1920 - 1931 (restauro interno)

Come testimoniato anche da una epigrafe collocata nella muratura della chiesa, l'interno dell'edificio fu restaurato tra il 1920 ed il 1931, insieme alla torre campanaria, per iniziativa del Vescovo Aloisio Zaffarami.

1955 - 1960 (restauro intero bene)

La chiesa fu poi interessata da un nuovo intervento di restauro e risanamento dell'aula liturgica, promosso dal Parroco Don Leonello Granocchia, nella seconda metà degli anni '50 del secolo scorso.

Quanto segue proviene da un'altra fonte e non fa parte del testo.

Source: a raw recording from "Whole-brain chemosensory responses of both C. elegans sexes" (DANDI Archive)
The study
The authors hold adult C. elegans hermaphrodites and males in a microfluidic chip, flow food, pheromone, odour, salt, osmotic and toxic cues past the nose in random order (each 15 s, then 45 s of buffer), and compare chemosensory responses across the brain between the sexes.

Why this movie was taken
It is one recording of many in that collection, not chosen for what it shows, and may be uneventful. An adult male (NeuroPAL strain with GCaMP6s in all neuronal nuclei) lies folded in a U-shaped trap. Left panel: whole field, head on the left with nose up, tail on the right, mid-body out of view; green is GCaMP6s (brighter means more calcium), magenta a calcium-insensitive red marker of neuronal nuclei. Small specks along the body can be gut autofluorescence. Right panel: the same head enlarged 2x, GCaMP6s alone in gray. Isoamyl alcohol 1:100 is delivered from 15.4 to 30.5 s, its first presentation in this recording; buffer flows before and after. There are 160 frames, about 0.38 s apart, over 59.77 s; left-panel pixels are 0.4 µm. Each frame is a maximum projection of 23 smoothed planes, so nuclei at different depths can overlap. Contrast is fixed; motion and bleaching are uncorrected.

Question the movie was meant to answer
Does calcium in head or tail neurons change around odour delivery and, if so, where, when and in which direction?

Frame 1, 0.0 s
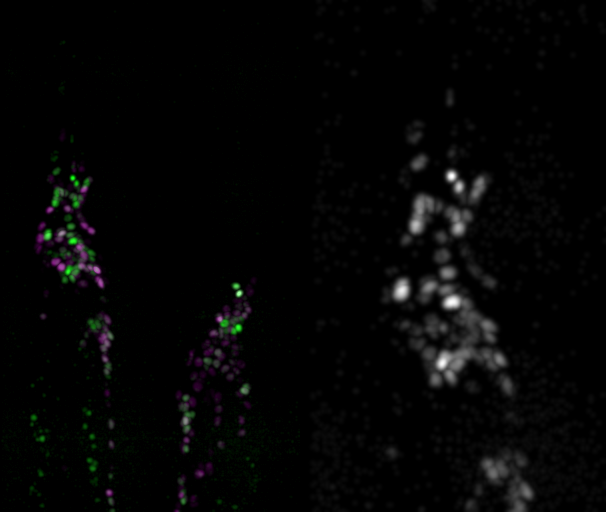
The male's nervous system is in its pre-stimulus state: buffer is flowing past the nose, and odour is due in about 15 s. GCaMP6s in each nucleus follows calcium that rises when the neuron depolarises, with nuclear signal somewhat slower than that at the synapse. Neuronal nuclei crowd into the head ganglia around the pharynx, with a further cluster and a chain of nuclei, probably retrovesicular ganglion and ventral cord, trailing behind. The tail holds another dense group, as expected in males, whose tail ganglia include many extra mating neurons. The specks along the body that lack the red neuronal marker are probably gut granules.

In other work, amphid neurons with endings at the nose detect isoamyl alcohol. AWC is inhibited by odour and rebounds on removal. At 1%, the dilution used here, the odour also excites ASH and AWA, whereas AWB calcium falls and then rises on removal (PMC8600271). Interneurons then turn these signals into movement choices. This test asks which cells respond at onset, during odour or at removal.

At present a few head nuclei and two small tail groups far outshine dimmer neighbours. One frame cannot separate high calcium from strong reporter expression, and position alone does not identify these cells, so this serves as the baseline.

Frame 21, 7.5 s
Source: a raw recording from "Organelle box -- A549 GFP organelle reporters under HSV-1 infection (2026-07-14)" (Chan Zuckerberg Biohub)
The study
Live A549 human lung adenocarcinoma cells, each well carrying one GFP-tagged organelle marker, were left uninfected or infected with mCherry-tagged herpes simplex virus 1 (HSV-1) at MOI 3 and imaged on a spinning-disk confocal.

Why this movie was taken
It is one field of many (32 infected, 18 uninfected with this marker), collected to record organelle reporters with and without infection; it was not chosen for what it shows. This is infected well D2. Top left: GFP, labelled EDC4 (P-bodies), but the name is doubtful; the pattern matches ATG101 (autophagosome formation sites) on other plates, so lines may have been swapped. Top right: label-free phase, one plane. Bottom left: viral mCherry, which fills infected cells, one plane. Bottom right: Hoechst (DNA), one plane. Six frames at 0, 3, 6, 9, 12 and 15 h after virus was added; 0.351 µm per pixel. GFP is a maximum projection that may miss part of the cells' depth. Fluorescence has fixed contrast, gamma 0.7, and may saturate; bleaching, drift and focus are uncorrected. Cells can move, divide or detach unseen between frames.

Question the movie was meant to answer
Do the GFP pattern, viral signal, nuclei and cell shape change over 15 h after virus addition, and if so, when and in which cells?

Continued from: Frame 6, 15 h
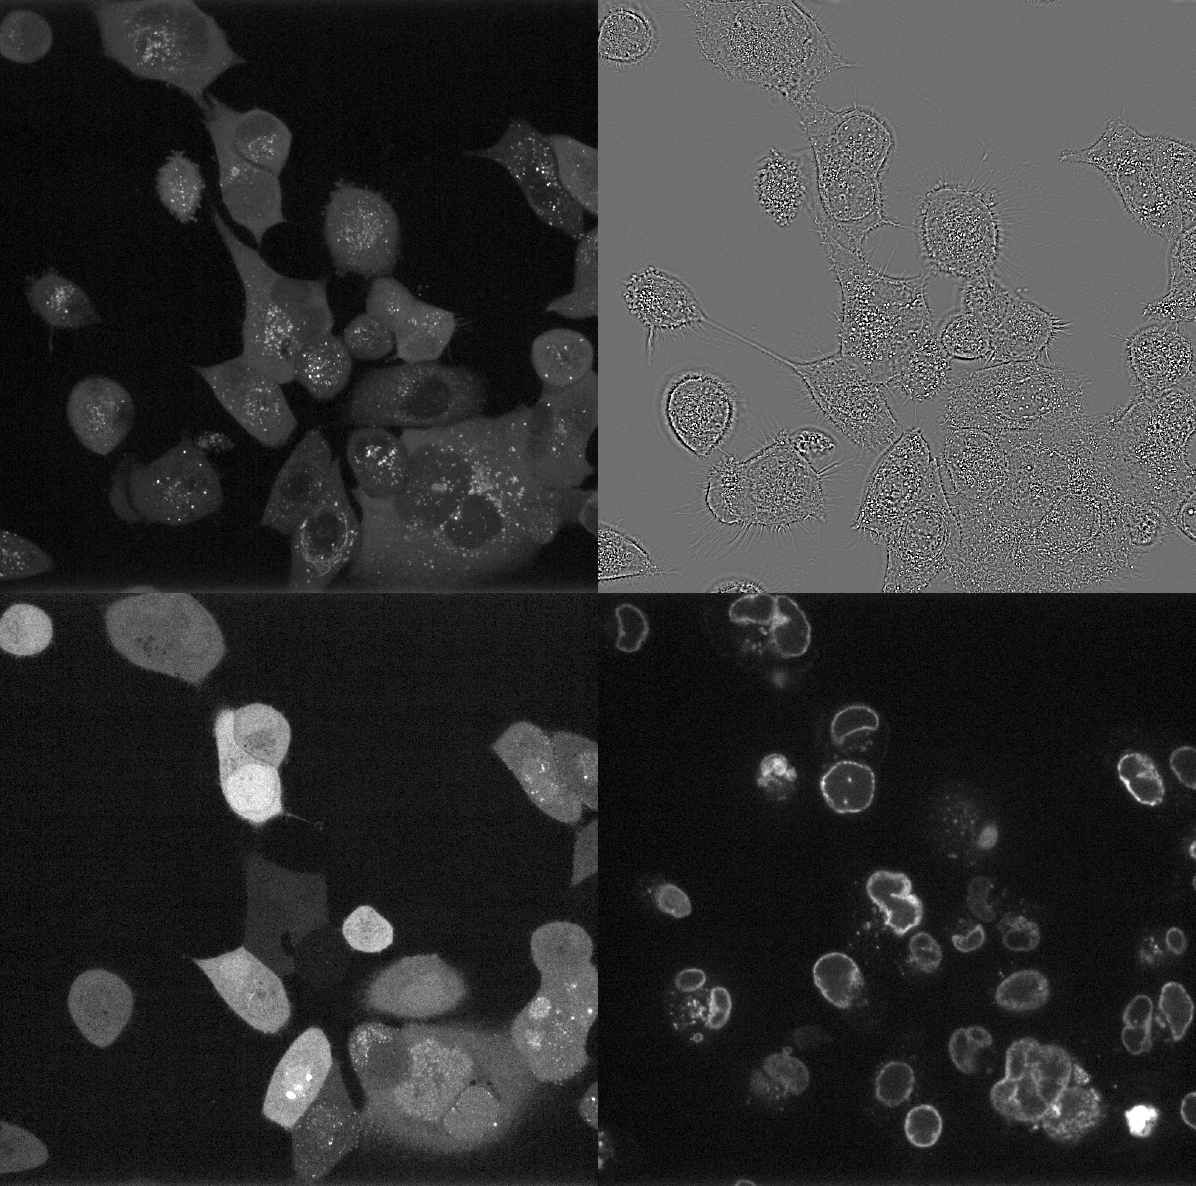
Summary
HSV-1 turns the host nucleus into a genome-replication site, and viral proteins then accumulate. In these A549 cells that programme ran on staggered clocks. No cell showed mCherry at 0 or 3 h, but by 3 h cells had begun to retract and one nucleus, in the cell that later led in mCherry, already held DNA-poor cavities. At 6 h a few cells were positive, with Hoechst-stained DNA pushed to the nuclear rim, consistent with replication compartments displacing chromatin. About fourteen cells were positive at 9 h and most by 15 h, when a few still showed none. In the first strong cell, a divided nucleus became one round cavity between 12 and 15 h. Unequal genome delivery, differing host states or later cell-to-cell spread could explain the stagger. The island meanwhile broke into narrower, rounded cells, covering 64% of the field at 0 h and 39% at 15 h. Two other infected fields shrank alike, while two uninfected fields filled in, with cells still dividing. The GFP protein stayed partly diffuse and partly in puncta; these became finer or fewer in some cells but stayed numerous in others, so whether it marks P-bodies or autophagosome formation sites remains open.

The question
The movie answers it largely, for three of the four readouts. mCherry appears between 3 and 6 h in a few cells and spreads to most by 15 h. Nuclear hollowing accompanies or precedes it, first in the strong cell and later in the spindle, tapered and triangular cells; rimmed nuclei stayed rare in the uninfected fields. Cell shape changes from 3 h, before mCherry, and only in virus-exposed wells, so exposure to virus is the likely cause. Because persistently negative cells such as the binucleate one also retract, the movie cannot say whether each shrinking cell is itself infected. GFP changes are inconsistent: the giant infected cell keeps many foci, while a negative cell loses most of its ringed foci after 9 h. Puncta per cell area also fell in uninfected fields, so no GFP response can be credited to infection, and the marker's identity stays uncertain.

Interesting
1. Chromatin displacement can precede mCherry. The first strong cell had nuclear cavities at 3 h but mCherry only at 6 h, and the spindle cell's neighbour had a rimmed nucleus at 12 h but clear mCherry only at 15 h. The tagged product may be expressed late, or need time to mature. I am fairly confident of the order in these cells. Test it with a live ICP8 reporter, finer time sampling and a viral polymerase inhibitor.

2. mCherry does not simply fill cells. It is stronger over the nucleus in the first strong cell from 9 h and in its rounded neighbour at 12 and 15 h, and granular in the giant cell's nucleus from 9 h. It forms bright foci within the spindle cell's nuclear outline at 12 and 15 h. Fine specks mark two other nuclear outlines before diffuse signal is clear, and at 15 h the zone crowded with GFP foci is dim in two cells. This could mark replication or assembly sites, with vesicles excluding the product. Confidence is moderate, from single planes; z-stacks with ICP8, capsid and lysosome staining would test it.

3. The lower-left cell with ringed GFP foci loses many and contracts by 15 h, with mostly solid nuclei and no detectable mCherry. Abortive or late infection, or signals from neighbours, are possible; imaging stress is less likely because uninfected fields kept spreading. Confidence in the cause is low. Compare UV-inactivated-virus wells, then stain for ICP4, EDC4 and ATG101.

Le origini del borgo, identificato con il termine di "luogo pietroso" per via dell'abbondanza di cave di travertino e pietra calcarea, risalgono all'età romana, I secolo d.C. Durante l'Impero di Adriano vi furono traslate le spoglie di Terenziano, martire e primo vescovo di Todi, fatto uccidere insieme a Flacco per volere dell'imperatore: da quel momento, l'altopiano Petroso prese il nome di San Terenziano. La Chiesa di San Terenziano, posta all'interno del castello, pievania di un vasto territorio dipendente dal Capitolo tuderte e tradizionalmente identificata con la prima Cattedrale di Todi, rappresenta un esempio non comune di chiesa disposta su due livelli: l’inferiore risalente al secolo XI, dedicata ai Santi Terenziano e Flacco, eretta in stile romanico su un precedente impianto paleocristiano, dove fu collocato il sarcofago con le spoglie del Santo, la superiore costruita alla fine del ‘200. L'impianto della chiesa inferiore, in pietra a facciavista, è diviso in tre navate, coperte con volte a crociera, intonacate nei primi decenni del secolo scorso, scandite da sottarchi, terminanti in altrettante absidi semicircolari, contenute nello spessore della muratura, con presbiterio sollevato di un solo gradino. Le colonne ed i pilastri su cui poggia la copertura, inclusi i capitelli ed i pulvini, sono realizzati con materiali di spoglio; fregi classici sono inseriti anche nelle murature laterali. Lungo la parete sinistra si trova l'apertura che conduce alla grotta con il sarcofago di San Flacco, mentre quello ormai vuoto di San Terenziano è collocato poco distante, sullo stesso lato del presbiterio. L'accesso al tempio, non un vero e proprio prospetto anteriore, avviene al di sotto della rampa di accesso alla chiesa superiore, attraverso un semplice portale in legno aperto sulla parete in pietra.

Ambiente ipogeo voltato a crociera, le pareti in muratura di pietra calcarea, con volte in pietra calcarea intonacate. La pavimentazione è realizzata con blocchi e pezzame di pietra calcarea.